I am getting the following error:

Using 2 label(s): RELEVANT, IRRELEVANT
Traceback (most recent call last):
  File "/usr/lib/python3.10/runpy.py", line 196, in _run_module_as_main
    return _run_code(code, main_globals, None,
  File "/usr/lib/python3.10/runpy.py", line 86, in _run_code
    exec(code, run_globals)
  File "/home/ubuntu/git/eagle-train/venv/lib/python3.10/site-packages/prodigy/__main__.py", line 50, in <module>
    main()
  File "/home/ubuntu/git/eagle-train/venv/lib/python3.10/site-packages/prodigy/__main__.py", line 44, in main
    controller = run_recipe(run_args)
  File "cython_src/prodigy/cli.pyx", line 110, in prodigy.cli.run_recipe
  File "cython_src/prodigy/core.pyx", line 155, in prodigy.core.Controller.from_components
  File "cython_src/prodigy/core.pyx", line 307, in prodigy.core.Controller.__init__
  File "cython_src/prodigy/components/stream.pyx", line 189, in prodigy.components.stream.Stream.is_empty
  File "cython_src/prodigy/components/stream.pyx", line 204, in prodigy.components.stream.Stream.peek
  File "cython_src/prodigy/components/stream.pyx", line 317, in prodigy.components.stream.Stream._get_from_iterator
  File "cython_src/prodigy/components/sorters.pyx", line 129, in prodigy.components.sorters.ExpMovingAverage.__next__
  File "cython_src/prodigy/components/sorters.pyx", line 132, in __iter__
  File "cython_src/prodigy/components/sorters.pyx", line 14, in genexpr
  File "cython_src/prodigy/util.pyx", line 569, in predict
TypeError: 'tuple' object is not callable

Versions: prodigy-1.14.4 spacy-3.6.1

I appended the files that I am using

test-patterns.jsonl (40 Bytes)
test.jsonl (64 Bytes)

I am not sure what I am doing wrong here?

hi @reinoldus!

Thanks for your question and welcome back to the forum :slight_smile:

So there's a few problems with your code -- to be honest, I think this example likely needs to be updated so thanks for pointing this out.

I think the root of the problem is your patterns file, i.e., it's not the correct formatting.
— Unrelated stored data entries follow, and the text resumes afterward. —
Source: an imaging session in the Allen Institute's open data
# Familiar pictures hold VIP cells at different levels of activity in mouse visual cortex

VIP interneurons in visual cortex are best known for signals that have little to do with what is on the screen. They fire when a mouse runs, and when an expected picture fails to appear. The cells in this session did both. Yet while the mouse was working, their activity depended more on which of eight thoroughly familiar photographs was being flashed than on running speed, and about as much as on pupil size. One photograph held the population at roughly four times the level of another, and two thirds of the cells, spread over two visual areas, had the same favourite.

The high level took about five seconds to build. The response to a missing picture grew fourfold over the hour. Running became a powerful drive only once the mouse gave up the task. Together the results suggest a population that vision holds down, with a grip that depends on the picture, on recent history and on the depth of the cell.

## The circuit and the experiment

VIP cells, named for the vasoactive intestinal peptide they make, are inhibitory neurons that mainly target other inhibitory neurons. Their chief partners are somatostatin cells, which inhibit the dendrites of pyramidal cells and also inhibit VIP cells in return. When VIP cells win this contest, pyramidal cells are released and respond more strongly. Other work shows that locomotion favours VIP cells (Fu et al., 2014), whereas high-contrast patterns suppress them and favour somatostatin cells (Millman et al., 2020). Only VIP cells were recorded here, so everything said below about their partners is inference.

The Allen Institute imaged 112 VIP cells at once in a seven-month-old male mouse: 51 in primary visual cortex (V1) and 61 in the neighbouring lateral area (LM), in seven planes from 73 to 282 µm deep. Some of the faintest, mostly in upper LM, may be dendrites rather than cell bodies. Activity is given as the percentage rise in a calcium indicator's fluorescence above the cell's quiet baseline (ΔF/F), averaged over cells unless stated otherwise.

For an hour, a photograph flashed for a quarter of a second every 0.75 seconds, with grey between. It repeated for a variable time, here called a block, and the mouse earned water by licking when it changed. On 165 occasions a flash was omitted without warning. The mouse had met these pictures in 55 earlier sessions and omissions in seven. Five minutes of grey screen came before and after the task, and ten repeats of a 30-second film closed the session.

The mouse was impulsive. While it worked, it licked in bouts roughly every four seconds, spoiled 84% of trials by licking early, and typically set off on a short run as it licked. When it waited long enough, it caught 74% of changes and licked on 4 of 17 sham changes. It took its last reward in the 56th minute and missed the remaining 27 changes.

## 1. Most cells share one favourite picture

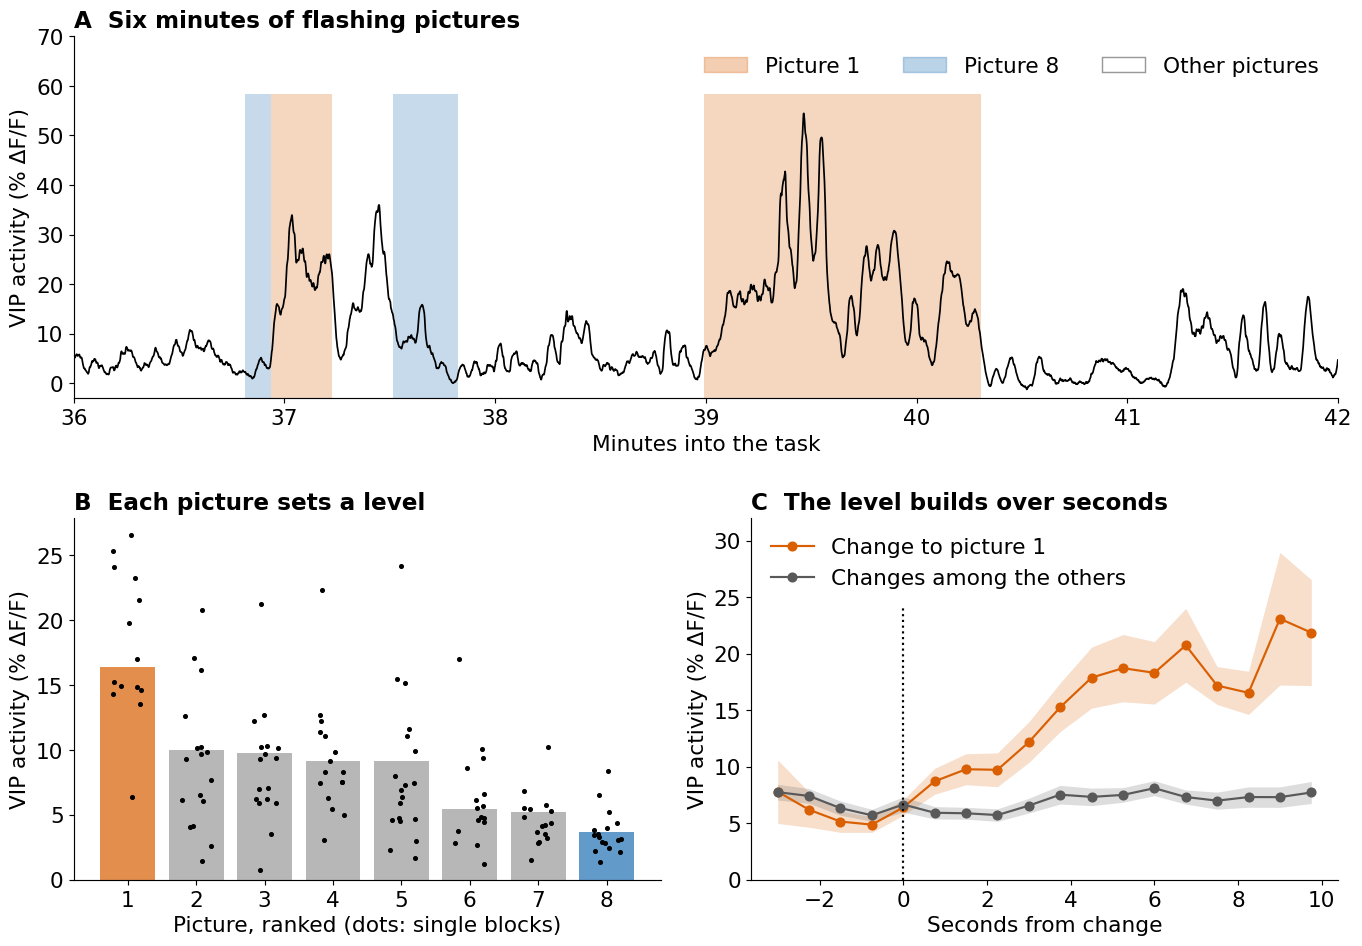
The level of population activity depended on the picture (panels A and B; shaded bands around lines, here and below, show standard errors). While the mouse worked, activity averaged 16.4% under the most effective photograph, called picture 1 here, and 3.7% under the least effective, picture 8. This gap is firmer than the ratio, which depends on where the quiet baseline is set. Picture 1 stood alone, four pictures shared a middle level of 9 to 10%, and three lay at 4 to 5%. The extremes were 13.7% against 4.0% in V1 and 18.6% against 3.5% in LM. The eight levels agreed between the two areas (correlation 0.85) and between alternate blocks of each picture (0.81).

For the most part, the cells did not divide the pictures among themselves. Picture 1 was the best picture for 74 of the 112. Cells that fluctuate together will share a favourite partly by chance, but with picture labels shuffled among blocks the leading picture typically won only 41 cells (p = 0.015).

Behaviour did not explain the levels. With the mouse standing still, pictures 1 and 8 gave 16.0% and 2.0%. After allowing for running, pupil size, licking and time in the session, 75 cells still depended on the picture. In held-out blocks, picture identity predicted 14% of the flash-to-flash variance in population activity, against 6% for running and 12% for running and pupil together. Most of the variance thus remained unexplained. Glow from the surrounding tissue made almost no difference to the result.

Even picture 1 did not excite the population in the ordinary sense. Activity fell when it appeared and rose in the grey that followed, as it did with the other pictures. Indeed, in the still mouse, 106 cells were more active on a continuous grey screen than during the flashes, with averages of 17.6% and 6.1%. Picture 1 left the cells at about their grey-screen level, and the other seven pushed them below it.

If you remove it, this will run, although not really correctly. I think we could have a better warning message on this, so thanks for the heads up. The docs did have this example pattern file that does work.

It's not correct because you're using a model-in-the-loop recipe (e.g., correct or teach) but you're have a blank model blank:en that doesn't have a trained spaCy component. Especially using textcat, you'd need to train a textcat component first with the same labels you're using, then you can use textcat.teach.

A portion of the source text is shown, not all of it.